= Masters of the Backside =

UK musical group

Masters of the Backside was an early British punk rock group. They never released a recording or performed beyond practice sessions, but the group's members went on to greater success: Chrissie Hynde later fronted The Pretenders, and Dave Vanian, Captain Sensible and Rat Scabies were subsequently founding members of The Damned.

The band was formed by future Sex Pistols manager Malcolm McLaren, who wanted to create a band with the sound of Ramones and the style of former Television member Richard Hell, both of whom he had seen perform at CBGB. He initially intended the band to have two singers.

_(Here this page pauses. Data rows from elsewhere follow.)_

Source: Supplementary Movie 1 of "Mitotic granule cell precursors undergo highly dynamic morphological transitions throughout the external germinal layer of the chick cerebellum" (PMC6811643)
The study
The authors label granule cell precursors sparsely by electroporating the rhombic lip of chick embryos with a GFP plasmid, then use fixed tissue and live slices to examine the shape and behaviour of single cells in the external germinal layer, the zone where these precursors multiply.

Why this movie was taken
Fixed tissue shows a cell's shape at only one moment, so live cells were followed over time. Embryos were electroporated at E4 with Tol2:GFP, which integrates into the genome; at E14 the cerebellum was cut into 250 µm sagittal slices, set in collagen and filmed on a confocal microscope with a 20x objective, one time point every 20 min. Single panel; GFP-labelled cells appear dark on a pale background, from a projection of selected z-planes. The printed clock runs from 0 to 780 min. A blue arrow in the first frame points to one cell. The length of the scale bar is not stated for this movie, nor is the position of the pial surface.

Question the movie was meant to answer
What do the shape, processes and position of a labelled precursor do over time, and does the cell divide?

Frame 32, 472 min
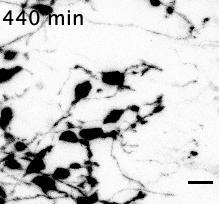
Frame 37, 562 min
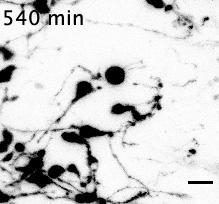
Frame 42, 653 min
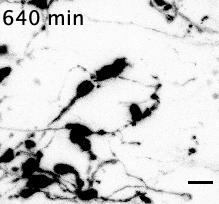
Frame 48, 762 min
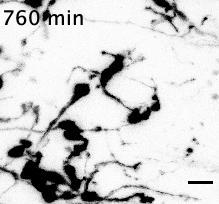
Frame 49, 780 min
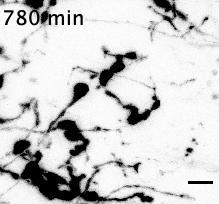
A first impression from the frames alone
Both daughters put out their first clear processes at the poles opposite the cleavage plane. Seen: the cell elongates at printed 600 min and is two-lobed at 620. By 680-700 the upper daughter has fine projections at its far end and the lower daughter has a hook at its opposite far end. No comparable process is visible at the waist. Established knowledge: in some cultured neurons the first neurite forms opposite the last division plane, near the centrosome. Inference: the division axis may set the first process site in cycling granule cell precursors, so polarity would be inherited from mitosis rather than restarted at random. The mother's last branches lay roughly along the same axis, so an old process site, retraction fibres or an outside cue could also explain the upper daughter.

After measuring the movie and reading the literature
Sister cells sprout processes facing away from each other
In two of three divisions that could be read, both daughters of a cerebellar precursor soon put out processes on the sides facing away from each other, but too loosely to show that the plane of division sets where they grow.

What speaks against the idea comes first. Of three divisions that could be read in the three movies, two showed prompt outward processes on both daughters, so 4 of 6 cells. In Movie 2 the pair stayed mostly smooth for about three hours, with a small stub on the cleft side and only a late outer tip on one cell. Of the four prompt processes, two were within 45 degrees of the pole when first clearly measured and all four were in the outer half. Because the sister blocks part of each cell, my rough estimate is that random sites would give four of four outer-half processes about three times in ten. A rule cannot be drawn from this.

The basic sighting is nevertheless real. After the arrowed cell divides, the upper daughter gains a tip and fringe on its far side from printed 640 min, and the lower one grows a thick hook at 680-720 min. The fibre that meets the waist was visible before cleavage and leads to a neighbouring bead chain, so it is not a new process.

The division axis is not fixed: the pair moves from 168 to 44 degrees in the main movie and from 165 to 52 in Movie 3 while processes emerge. In Movie 3 the first processes are 34-61 degrees off the pair axis. 'At the poles' is therefore partly a result of later turning, though why the pair turns is untested.

I also tested whether the turning brings the pair back to the mother's stretch axis. It does in Movie 3 (final difference 0-9 degrees), but not in the main movie, where the pair ends 30-52 degrees away, nor in Movie 2, where division starts 69-83 degrees away and later rough axes do not return. That is 1 of 3, so I drop it as a general account.

The simplest reading is that daughters sprout on their free sides as they move apart. The paper already says most dividing precursors do this and shows it in Fig 4H. Figs 2, 3 and 7 add nothing after division. Process sites carried through mitosis are already known in sensory neuron progenitors, as two reviews report, and respreading along retraction fibres is known in cultured cells.

Verdict: the observation is partly confirmed and is already in the source paper; the inference that polarity is inherited from the division axis is not supported. It would need many divisions in 3D, at minute resolution, with a centrosome marker.

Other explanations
1. Division axis or centrosome sets the site (the reader's idea). Against: only 2 of 4 first processes within 45 degrees of the pole; Movie 3's begin 34-61 degrees off axis; 0 of 2 prompt in Movie 2. For: 4 of 4 prompt processes lie on the outer half. About 0.12.
2. Chance plus blocking by the sister, the strictest form of the best explanation. My rough estimate (inference): if about 120 degrees is blocked, a random process falls in the outer half 3 times in 4, so four of four happens about 0.3 of the time. Not excluded.
3. The mother's stretch axis or old process sites are kept. Against: the pair returned to the mother's axis in 1 of 3 divisions only. Movie 3: mother 43-48, pair 165 then 44-52, final difference 0-9. Main: mother at 165-180 in f30-34, 8 in f35, 31 in f36; the pair starts 6 (whole-window mother axis) or 28 degrees (last three frames) from it and ends 52 or 30 away. Movie 2: mother 106-134, division at 23, so 69-83 away, and later rough pair axes do not return. Main mother had no visible lower-left process just before rounding. For: Movie 3 process angles within about 4-23 degrees of the mother's axis; faint strands on the main mother's old side at f37-38. About 0.1.
4. Local tissue cue or neighbouring fibres: bead chains run nearby in both movies. Not testable here; about 0.15.
5. Artefact: below 0.05 for the hook and upper tip; it does explain the left bead hits, and the waist fibre is an old neighbour.

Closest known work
- PMC6811643 (source, opened), nearest: same cells, same statement of opposite daughter processes. Left as new: only my angle counts, which do not support a rule.
- PMC8451944 and PMC10913830, reviews, opened: DRG progenitors lose polarity before division and daughters regrow processes from septin-marked former sites (Boubakar 2017, original not opened). Differs: peripheral lineage, molecular test.
- PMC10913830 also cites Pollarolo 2011 (fly sensory neurons) and De Anda 2005 (neurites near centrosomes); originals not opened.
- PMC7614879 (opened): cultured cells respread along retraction fibres into the mother's footprint; different cells.
- PMC3173449 (opened): model of a second process opposite the first; not about the division plane in the passages read.
- PMC4571082 (opened): plane of mouse granule progenitor division against the pia; process outgrowth not found in the passages read.
- PMC5290330 (abstract only): human neuroepithelial daughters regrow a process.

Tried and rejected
My own earlier idea that pairs turn back to the mother's axis: tested over a longer pre-mitotic window in all three readable divisions and dropped, 1 of 3. Waist process in the main movie: rejected, fibre predates cleavage. Left-side hits on the lower daughter: older bead. Movie 2 axes after frame 29 are rough (merged cells; frame 32 duplicates 31). Movie 3 protrusion angles after frame 49: the chain splits, not used. Movie 3 hits at frames 45-46 are a 3-6 px halo on smooth cells and set the noise level. A search for more round cells added no further division whose daughters I could follow. Not possible here: 3D angles, centrosome or membrane markers, minute sampling, a larger sample.

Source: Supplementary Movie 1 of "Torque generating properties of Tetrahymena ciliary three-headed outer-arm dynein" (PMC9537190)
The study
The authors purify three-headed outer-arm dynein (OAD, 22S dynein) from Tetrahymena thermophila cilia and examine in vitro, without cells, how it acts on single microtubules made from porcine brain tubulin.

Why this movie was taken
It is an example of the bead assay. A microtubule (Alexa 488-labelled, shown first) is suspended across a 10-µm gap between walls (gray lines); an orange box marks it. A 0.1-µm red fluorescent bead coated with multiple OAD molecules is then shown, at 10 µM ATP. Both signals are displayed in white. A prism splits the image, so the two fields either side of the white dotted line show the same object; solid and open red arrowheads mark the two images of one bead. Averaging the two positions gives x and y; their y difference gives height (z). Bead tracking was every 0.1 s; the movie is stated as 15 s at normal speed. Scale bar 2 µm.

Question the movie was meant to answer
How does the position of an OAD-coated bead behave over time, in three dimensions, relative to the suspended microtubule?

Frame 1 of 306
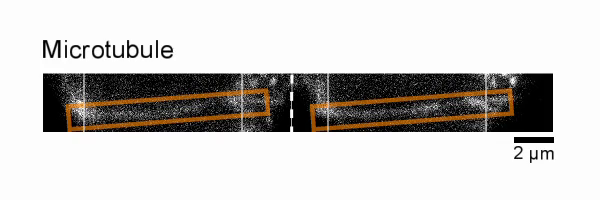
Outer-arm dynein drives sliding between the doublet microtubules of cilia. In the axoneme, each *Tetrahymena* complex is anchored by its tail to one doublet, and its three AAA+ motor heads reach through stalks to the next. ATP binding releases a head from tubulin, and the rebinding and power stroke that accompany hydrolysis and product release pull toward the microtubule minus end.

Here the motor is removed from that lattice. Many dyneins will sit on a 0.1-µm bead and work on a single microtubule of brain tubulin, so no neighbouring doublet or linker restricts their path. Hanging the track between walls leaves its whole circumference open. The bead could therefore advance straight along a protofilament, sidestep and spiral around the track, or diffuse while weakly bound, and its height would help tell these apart. At 10 µM, ATP is probably scarce enough to slow head release and keep the bead attached longer.

At this point only the track is shown. The microtubule appears as a faint, roughly straight band crossing the gap in both prism views, consistent with a filament held near both walls. Its polarity is not marked, and no bead is displayed yet, so motor activity cannot be judged.

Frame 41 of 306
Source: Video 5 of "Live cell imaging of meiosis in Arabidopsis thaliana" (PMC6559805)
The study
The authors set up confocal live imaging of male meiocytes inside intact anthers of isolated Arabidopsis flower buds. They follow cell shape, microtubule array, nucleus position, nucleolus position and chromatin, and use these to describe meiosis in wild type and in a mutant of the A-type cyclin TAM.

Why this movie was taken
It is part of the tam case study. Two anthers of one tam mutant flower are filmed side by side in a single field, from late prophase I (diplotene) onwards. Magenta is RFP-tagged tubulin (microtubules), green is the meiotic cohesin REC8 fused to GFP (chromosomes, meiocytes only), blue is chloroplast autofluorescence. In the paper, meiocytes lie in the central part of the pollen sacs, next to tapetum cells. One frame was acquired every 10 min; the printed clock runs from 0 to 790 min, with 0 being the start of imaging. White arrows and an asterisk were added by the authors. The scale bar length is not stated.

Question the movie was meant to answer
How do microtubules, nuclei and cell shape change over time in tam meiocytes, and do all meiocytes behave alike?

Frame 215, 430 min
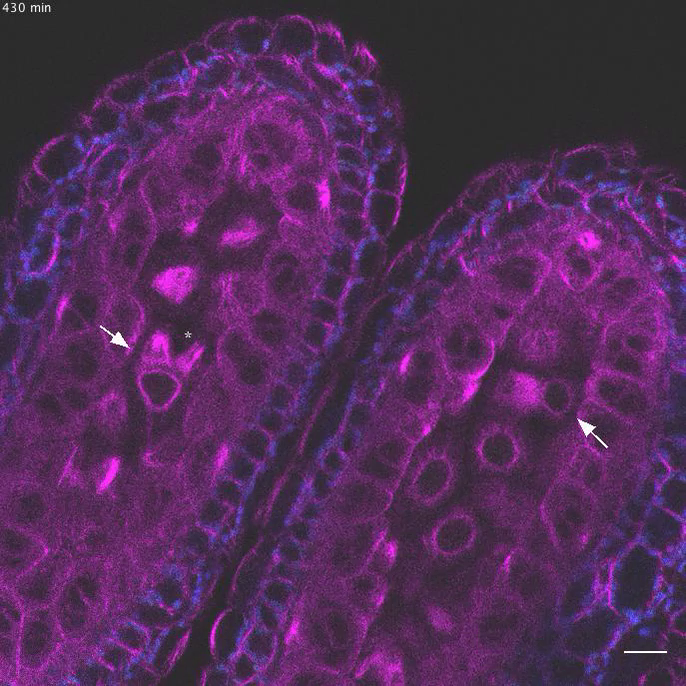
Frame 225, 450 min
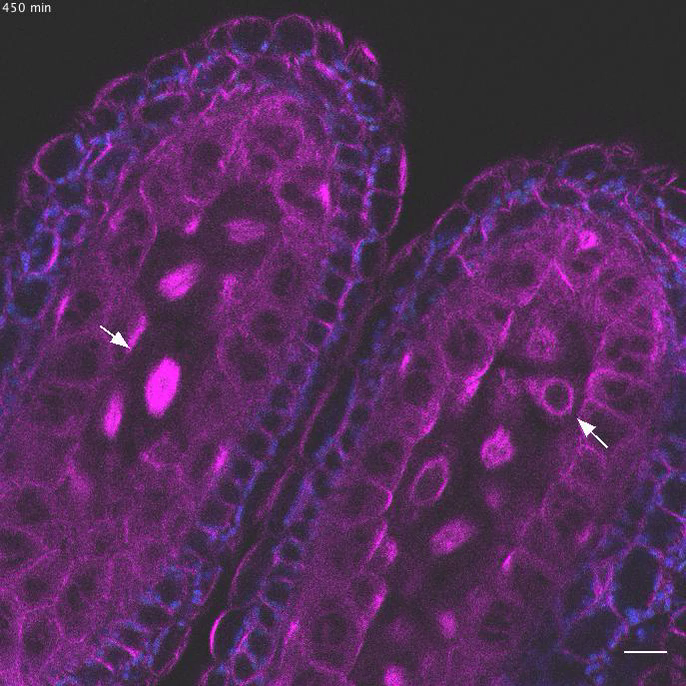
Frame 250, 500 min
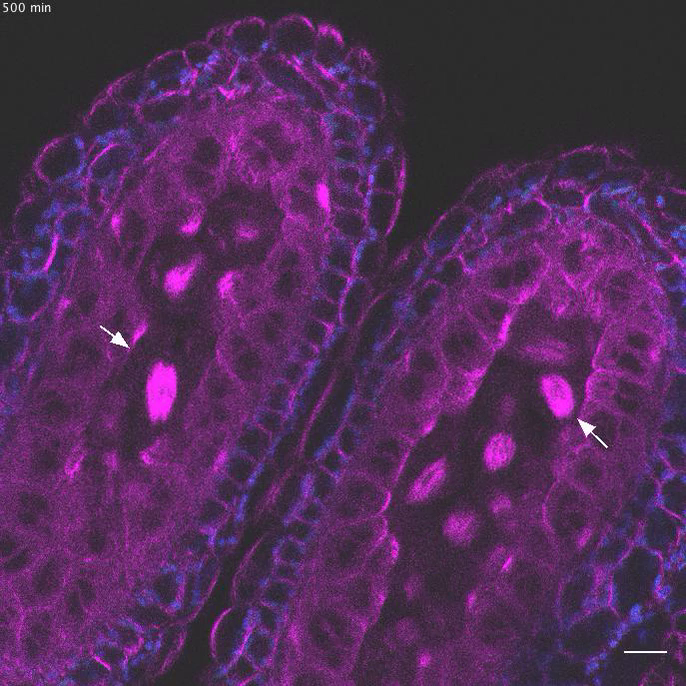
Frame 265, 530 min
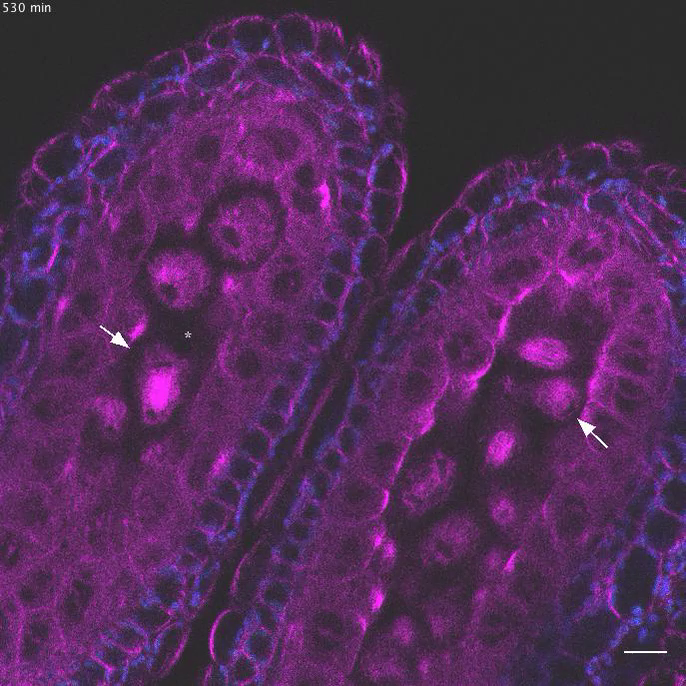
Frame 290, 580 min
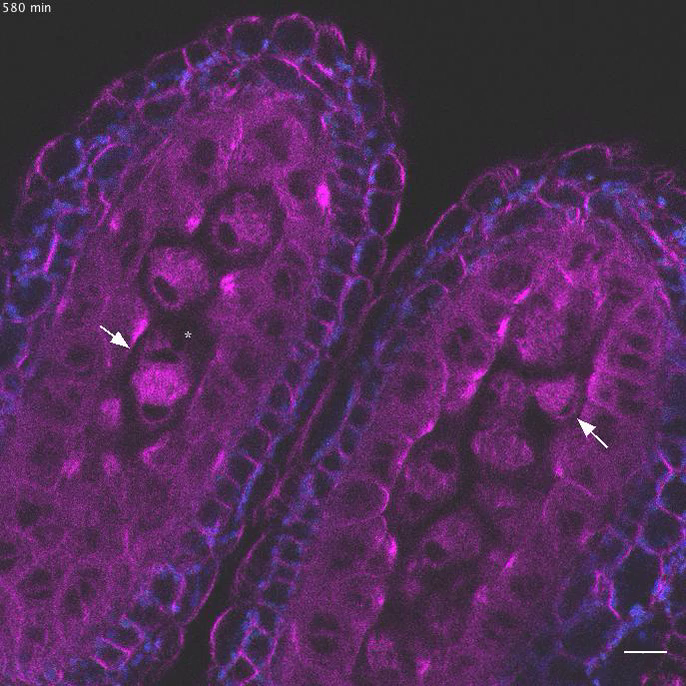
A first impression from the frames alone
The cleft between the two prongs may be a premature, incomplete cytokinesis made before nuclear envelope breakdown. Seen: between 400 and 430 min the cap splits into two tubulin bundles with a dark cleft between them, while a sharp ring still surrounds a tubulin-free nucleus. The spindle then forms further from the tip. After spindle dispersal, a dark indentation remains near the same place: a small tubulin protrusion lies beside it around 560 min, and the tip-ward daughter looks notched on that side at about 650-690 min. Known: phragmoplasts are paired microtubule arrays flanking a tubulin-poor midline where wall is laid down, and CDK activity normally restrains them. Inference: loss of TAM may allow a local phragmoplast-like programme and a wall stub outside an intact prophase nucleus, leaving a lasting scar. Earlier notes treated the prongs as transient. Their possible structural legacy is the new point.

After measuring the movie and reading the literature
Lasting cleft in one tam mutant meiocyte
In one mutant pollen mother cell, a dark cleft opens between two microtubule bundles just before the nuclear envelope breaks down and stays in the same place for about six hours; it looks somewhat more like an infolding of the cell edge than the micronucleus the authors suggested, but no wall or membrane was imaged.

The claim that the cleft is an early, incomplete cell division cannot be tested here: no membrane, cell-plate or callose marker was imaged, only one focal plane is shown, and the count is one cell of one, with no repeat.

What is seen is solid. tam pollen mother cells build extra microtubule bundles before the nuclear envelope breaks down. In the marked cell of the left anther the bundle cap splits into two prongs, and the cleft between them deepens from 390 to 430 min while the nucleus still excludes tubulin. A dark pit then stays within a few pixels of one position through metaphase and telophase to the dyad at 790 min. The place was bright cytoplasm before 400 min. The later notch in the tip-ward daughter is, in this plane, the same feature as the early cleft.

The authors noticed it. Fig. 8B and the Video 5 legend mark it as a potential micronucleus, and the text says such dark areas appear before envelope breakdown and are clear after telophase I. The pixels fit that only moderately. Against it, the pit survives metaphase, when the main nucleus no longer excludes tubulin; on average it is darker than both daughter nuclei (52 against 62 and 64); and until about 660 min a path of near-gap intensity joins it to the gap between cells. For an enclosed body, the mouth looks closed at 670-690 min, the pit is slightly darker than the gap, and single nuclear readings come close to it. The chromosome channel is too weak to decide. I favour an infolding of the cell surface, with micronucleus and vacuole still open.

Whether the infolding is a built wall is a further step, and most evidence here does not favour it. By eye the prongs form a V converging on the nucleus, unlike the flat paired bars of the real division at 640-660 min. A place beside the other arrowed cell darkens in a similar way without any split, so retraction alone can open dark gaps. Video 4 has cells with paired bundles but cannot be tracked, and wild type could not be scored.

The nearest precedent is cycb3;1, with incomplete ectopic walls from prophase I; the same study reports none misplaced in tam. A wall stub here would contradict that, and I put it at about one in five. What remains new is modest: in one cell, the authors' potential micronucleus is a stationary cleft open to the outside for hours.

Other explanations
1. Potential micronucleus (authors' reading), about 0.25. For: round, partly rimmed by tubulin at 670-690 min; the authors had z-stacks. Against: it persists through metaphase while the main nuclear exclusion vanishes at 440 min; darker than the large nuclei on average, although blur should brighten a small body; opens to the gap for hours.
2. Vacuole or other tubulin-free organelle, about 0.15. For: very dark, late enclosure. Against: fixed while spindle and nuclei move; joined to the gap earlier.
3. Passive lobing or retraction without wall synthesis, about 0.35 (the larger part of the best explanation). For: gaps darken generally as meiocytes round up, and a place beside the right arrowed cell darkens likewise. Against: narrow and stationary, does not relax.
4. Artefact of focus, drift or overlay, about 0.05. Against: stationary in over 30 independent images; the asterisk lies about 12 px away and is not the pit. A single plane could still hide the true three-dimensional shape.

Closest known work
PMC3649987 (opened, passages), nearest: cycb3;1 meiocytes carry incomplete ectopic wall-like structures from prophase I, with wall invaginations by TEM; about 4% in sds, almost 40% in cycb3;1 sds. Same: premature incomplete wall in a meiotic cyclin mutant. Different: fixed cells, other cyclins, and it states that no irregular wall location was detected in tam, which counts against a wall here.
PMC6559805 (source, opened): the same cell and dark area, read as a potential micronucleus.
PMC4234643 (opened; no match for cytokinesis, cell wall, callose, micronuclei, microtubules, phragmoplast).
PMC2887465, PMC3406007: search hits only, not opened.
Left as new: one tracked cell whose dark area stays put through metaphase and is continuous with the gap, which weakens the micronucleus reading.

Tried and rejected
Overlay: asterisk and pit are at different positions. Drift: at most 1 px before 720 min. Chromatin test by green: uninformative, because it does not detect the main nucleus. Second case beside the right arrowed cell (537,420): rejected as a repeat, an ordinary wide junction between cells. Repeat in Video 4: cells seen, not trackable. Not done: quantitative bundle orientation in the prongs; Video 2; a scored wild-type control.

The band is only known to have performed once, before a small invited audience in a church hall in Lisson Grove, London. They broke up before playing any public concerts or recording any material, after the members became tired of McLaren's need to control their activity. McLaren had more success with his second band, Sex Pistols, and Hynde eventually formed the Pretenders while Vanian, Sensible, and Scabies teamed up with former London SS member Brian James to form The Damned.

Masters of the Backside has since gone on to attain semi-legendary status with punks alongside London SS and The Flowers of Romance.

It is unclear when the band began using the name "Masters of the Backside" as The Damned acknowledge some of their members first performed together in a group with Hynde but they refer to the project as being unnamed, or with Hynde's preferred name Dishonorable Discharge.